Records from a dataset:

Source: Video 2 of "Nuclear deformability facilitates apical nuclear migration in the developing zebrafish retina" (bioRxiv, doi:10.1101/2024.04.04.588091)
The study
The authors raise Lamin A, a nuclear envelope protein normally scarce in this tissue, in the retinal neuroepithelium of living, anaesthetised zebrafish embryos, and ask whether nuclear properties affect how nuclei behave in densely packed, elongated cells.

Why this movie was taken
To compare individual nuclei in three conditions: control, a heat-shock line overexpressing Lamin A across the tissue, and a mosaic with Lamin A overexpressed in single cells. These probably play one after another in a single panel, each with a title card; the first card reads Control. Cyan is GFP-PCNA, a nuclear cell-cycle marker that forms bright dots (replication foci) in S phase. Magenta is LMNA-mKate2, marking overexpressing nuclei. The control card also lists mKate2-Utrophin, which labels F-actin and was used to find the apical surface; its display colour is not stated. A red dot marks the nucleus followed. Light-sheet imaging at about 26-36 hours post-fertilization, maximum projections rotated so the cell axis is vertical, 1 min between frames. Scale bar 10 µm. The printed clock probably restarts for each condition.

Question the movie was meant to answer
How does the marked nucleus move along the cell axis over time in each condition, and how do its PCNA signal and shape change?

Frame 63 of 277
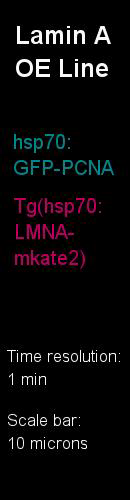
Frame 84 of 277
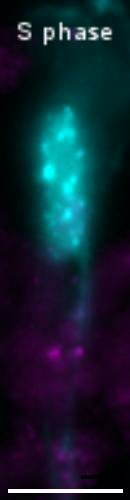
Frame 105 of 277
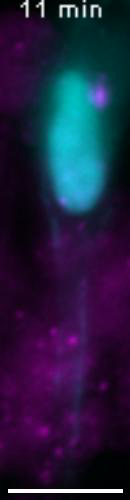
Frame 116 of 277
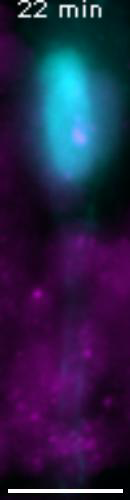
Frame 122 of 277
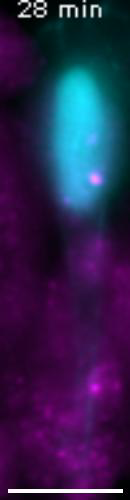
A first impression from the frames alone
Short lag between the last apical advance and envelope breakdown, despite about 45 min difference in G2 length. Seen: the control tip reaches the actin-rich surface by about 21 min and its base by 24 min, and PCNA disperses at 27-28 min. The tissue-wide Lamin A nucleus reaches its most apical point at about 66 min and loses nuclear PCNA by 72 min. The mosaic nucleus ends its last clear climb at about 69 min and loses nuclear PCNA by 74 min. The lag is therefore only about 3-6 min while the journey varies from about 24 to 69 min. Known: when apical migration is blocked in zebrafish neuroepithelia, cells can enter mitosis away from the surface, so arrival is not strictly required. Inference: mitotic entry in these cells may still wait for arrival (a position or mechanical cue), or late-G2 activity may drive both the final climb and breakdown. The alternative is that Lamin A lengthens G2 itself and the last climb simply follows the clock.

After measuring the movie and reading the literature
Nuclei break down soon after reaching the surface
In two of three example zebrafish retinal cells the nuclear envelope broke down within about 6 minutes of the nucleus settling near the tissue surface, but the source paper already measures this wait in many cells and finds it longer and very variable in stiffened tissue.

No causal test can be run here: the movies carry no CDK1 sensor and show no nucleus that fails to arrive. What follows is about timing only.

Retinal neuroepithelial nuclei move to the apical surface in G2 and divide there. The first reader saw that in three cells with very different G2 lengths, the envelope broke down 3-6 min after the last apical advance, and suggested that mitotic entry waits for arrival.

Breakdown times are right in 3 of 3: 27-28, 72 and 74 min. The short lag holds in 2 of 3. Control and mosaic nuclei settle within 2 um of their final level 5 min before the end, but the line nucleus does so 17 min before (10 min within 1 um). Taking the single most apical frame gives 1-5 min for the line, as the reader did, but shuffled tracks give 6 min or less in 87-100% of cases, so that measure is short by construction. The within-1-um lags of line and mosaic sit near the lower quartile of the shuffles, which leans mildly towards the reader.

In other movies, the control nucleus in control tissue waits about 5 min. Among three control nuclei in Lamin A tissue, one waits about 6-7 min (lower edge, within 2 um from about 42 min, breakdown at 49), one about 27, and one 23-34 depending on whether my criterion or the movie label is used; Figure 5B suggests a little over 15 for that one. In all, 4 of 7 lags are about 7 min or less and 3 of 7 are longer, all three in Lamin A tissue. A fixed countdown from arrival does not fit; arrival as a necessary gate is not excluded.

The paper had already measured this. Figure 5E-F gives medians near 6, 4 and 11 min for control, mosaic and line, and near 6 against 19 min for control nuclei in control or Lamin A tissue, with wide spread (read off the plot). Its text reports the delay in line and transplants, not in the mosaic; its Discussion says a longer G2 lets stiff nuclei arrive before mitotic entry; about 90% of mitoses stay apical. In chick neural tube, vinculin loss likewise slows migration and arrests G2 without ectopic mitoses, and that paper calls the direction of control controversial.

What is left is small: the paper does not plot lag against journey cell by cell, and one Video 3 pair hints that time since S phase also matters. The finding is partly right, partly definitional and already in the source paper.

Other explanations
These overlap and do not sum to one.
(1) Arrival as a permissive gate (necessary, not sufficient): about 0.45. For: about 90% of pH3 cells lie within 5 um of the surface in control and line (Fig 2F); in mosaic G2 lengthens without a longer wait (Figs 2D, 5E). Against: correlational; no stalled cell is shown.
(2) Arrival triggers a fixed 3-6 min countdown: about 0.05. For: 4 of 7 short lags. Against: 3 of 7 long lags and the Fig 5 spread.
(3) Late-G2 activity drives both last climb and NEB: about 0.25. For: mosaic surge at 65-71 min. Against: line shows only slow drift after 51 min. Untested, no CDK1 readout.
(4) Lamin A lengthens G2 cell-autonomously and the climb follows the clock: about 0.1. Against: control cells in Lamin A tissue also have long G2 (mean 70.94 min).
(5) Display and analysis selected nuclei that arrived: contributes, about 0.6; Methods analyse migration until arrival. Untested.

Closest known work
Nearest: the source preprint (10.1101/2024.04.04.588091, opened) measures the same interval in the same conditions with many nuclei; what is left is only the absence of a cell-by-cell plot of lag against journey.
PMC10609122 (opened), chick neural tube: vinculin loss slows apical migration, arrests G2, no ectopic mitoses; says it is controversial whether migration controls the cycle. Same question, different species and perturbation.
PMC2791877 (opened), zebrafish retina: persistent G2 apical movement of 5-30 min before division; no Lamin A, no arrival-to-NEB lag in the passages read.
PMC11659106 (opened), mouse telencephalon: crowding slows apical migration; no NEB lag in the passages read.
PMC7342018: abstract only, Drosophila wing disc mechanics and mitotic nuclear dynamics.
PMC3822917: not available, not used.

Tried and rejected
Tip as arrival measure in line and mosaic: hits the clock and crop edge, so base and centroid used. Counting the control nucleus of Videos 3 and 4 twice: rejected, neighbours match. Automatic segmentation merged the touching nuclei in Video 3: in the Lamin A segment I used only the upper edge for the unmarked nucleus and the lower edge for the marked one (about 4.4 px/um); in the control segment the merged centroid was unusable and the 5 min comes from the frames and the Video 4 label. Fixed countdown: rejected by 3 of 7 nuclei and Fig 5. Video 5 not measured, only viewed. Residual drift was not re-corrected (the authors drift-corrected crops).

## Directions for this task
Write out only the lines that run from the line containing "To compare individual" through the line containing "Question the movie was meant to answer", both included, exactly as they appear above.

## Result of this exercise
To compare individual nuclei in three conditions: control, a heat-shock line overexpressing Lamin A across the tissue, and a mosaic with Lamin A overexpressed in single cells. These probably play one after another in a single panel, each with a title card; the first card reads Control. Cyan is GFP-PCNA, a nuclear cell-cycle marker that forms bright dots (replication foci) in S phase. Magenta is LMNA-mKate2, marking overexpressing nuclei. The control card also lists mKate2-Utrophin, which labels F-actin and was used to find the apical surface; its display colour is not stated. A red dot marks the nucleus followed. Light-sheet imaging at about 26-36 hours post-fertilization, maximum projections rotated so the cell axis is vertical, 1 min between frames. Scale bar 10 µm. The printed clock probably restarts for each condition.

Question the movie was meant to answer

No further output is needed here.